== Study material ==

━━━━━━

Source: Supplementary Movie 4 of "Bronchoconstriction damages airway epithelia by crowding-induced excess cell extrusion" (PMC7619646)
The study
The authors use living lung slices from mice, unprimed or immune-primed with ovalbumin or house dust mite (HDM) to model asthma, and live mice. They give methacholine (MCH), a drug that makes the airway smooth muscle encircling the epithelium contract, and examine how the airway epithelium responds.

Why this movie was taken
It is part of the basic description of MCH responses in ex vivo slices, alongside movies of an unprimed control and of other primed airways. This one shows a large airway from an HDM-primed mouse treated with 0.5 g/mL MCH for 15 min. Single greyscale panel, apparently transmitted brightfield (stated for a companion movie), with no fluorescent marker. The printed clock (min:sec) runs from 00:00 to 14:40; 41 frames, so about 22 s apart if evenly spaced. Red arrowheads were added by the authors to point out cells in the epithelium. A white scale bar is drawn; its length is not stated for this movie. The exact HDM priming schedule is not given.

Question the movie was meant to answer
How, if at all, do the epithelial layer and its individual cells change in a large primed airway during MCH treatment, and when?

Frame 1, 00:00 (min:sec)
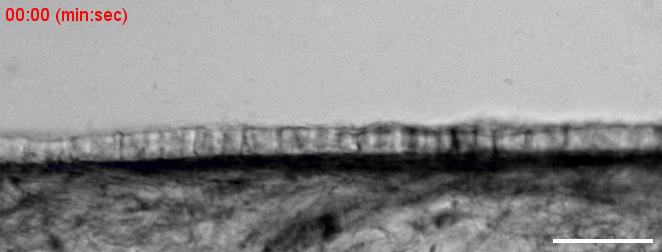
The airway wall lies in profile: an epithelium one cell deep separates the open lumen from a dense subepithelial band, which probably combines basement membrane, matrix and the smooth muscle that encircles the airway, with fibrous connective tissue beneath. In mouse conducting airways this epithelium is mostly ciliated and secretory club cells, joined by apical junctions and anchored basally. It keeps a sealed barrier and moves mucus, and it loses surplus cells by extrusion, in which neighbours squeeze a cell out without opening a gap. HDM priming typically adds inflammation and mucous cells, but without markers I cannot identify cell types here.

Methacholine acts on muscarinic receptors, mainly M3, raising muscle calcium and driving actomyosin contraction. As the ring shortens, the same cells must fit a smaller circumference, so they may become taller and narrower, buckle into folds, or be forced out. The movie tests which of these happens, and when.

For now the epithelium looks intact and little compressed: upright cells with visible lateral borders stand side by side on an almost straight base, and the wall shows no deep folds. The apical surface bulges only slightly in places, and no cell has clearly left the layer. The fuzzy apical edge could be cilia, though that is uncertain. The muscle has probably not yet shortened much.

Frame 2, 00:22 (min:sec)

━━━━━━

== Your objective ==
Repeat the entries verbatim; no pictures.

== Solution to the problem ==
Source: Supplementary Movie 4 of "Bronchoconstriction damages airway epithelia by crowding-induced excess cell extrusion" (PMC7619646)
The study
The authors use living lung slices from mice, unprimed or immune-primed with ovalbumin or house dust mite (HDM) to model asthma, and live mice. They give methacholine (MCH), a drug that makes the airway smooth muscle encircling the epithelium contract, and examine how the airway epithelium responds.

Why this movie was taken
It is part of the basic description of MCH responses in ex vivo slices, alongside movies of an unprimed control and of other primed airways. This one shows a large airway from an HDM-primed mouse treated with 0.5 g/mL MCH for 15 min. Single greyscale panel, apparently transmitted brightfield (stated for a companion movie), with no fluorescent marker. The printed clock (min:sec) runs from 00:00 to 14:40; 41 frames, so about 22 s apart if evenly spaced. Red arrowheads were added by the authors to point out cells in the epithelium. A white scale bar is drawn; its length is not stated for this movie. The exact HDM priming schedule is not given.

Question the movie was meant to answer
How, if at all, do the epithelial layer and its individual cells change in a large primed airway during MCH treatment, and when?

Frame 1, 00:00 (min:sec)
The airway wall lies in profile: an epithelium one cell deep separates the open lumen from a dense subepithelial band, which probably combines basement membrane, matrix and the smooth muscle that encircles the airway, with fibrous connective tissue beneath. In mouse conducting airways this epithelium is mostly ciliated and secretory club cells, joined by apical junctions and anchored basally. It keeps a sealed barrier and moves mucus, and it loses surplus cells by extrusion, in which neighbours squeeze a cell out without opening a gap. HDM priming typically adds inflammation and mucous cells, but without markers I cannot identify cell types here.

Methacholine acts on muscarinic receptors, mainly M3, raising muscle calcium and driving actomyosin contraction. As the ring shortens, the same cells must fit a smaller circumference, so they may become taller and narrower, buckle into folds, or be forced out. The movie tests which of these happens, and when.

For now the epithelium looks intact and little compressed: upright cells with visible lateral borders stand side by side on an almost straight base, and the wall shows no deep folds. The apical surface bulges only slightly in places, and no cell has clearly left the layer. The fuzzy apical edge could be cilia, though that is uncertain. The muscle has probably not yet shortened much.

Frame 2, 00:22 (min:sec)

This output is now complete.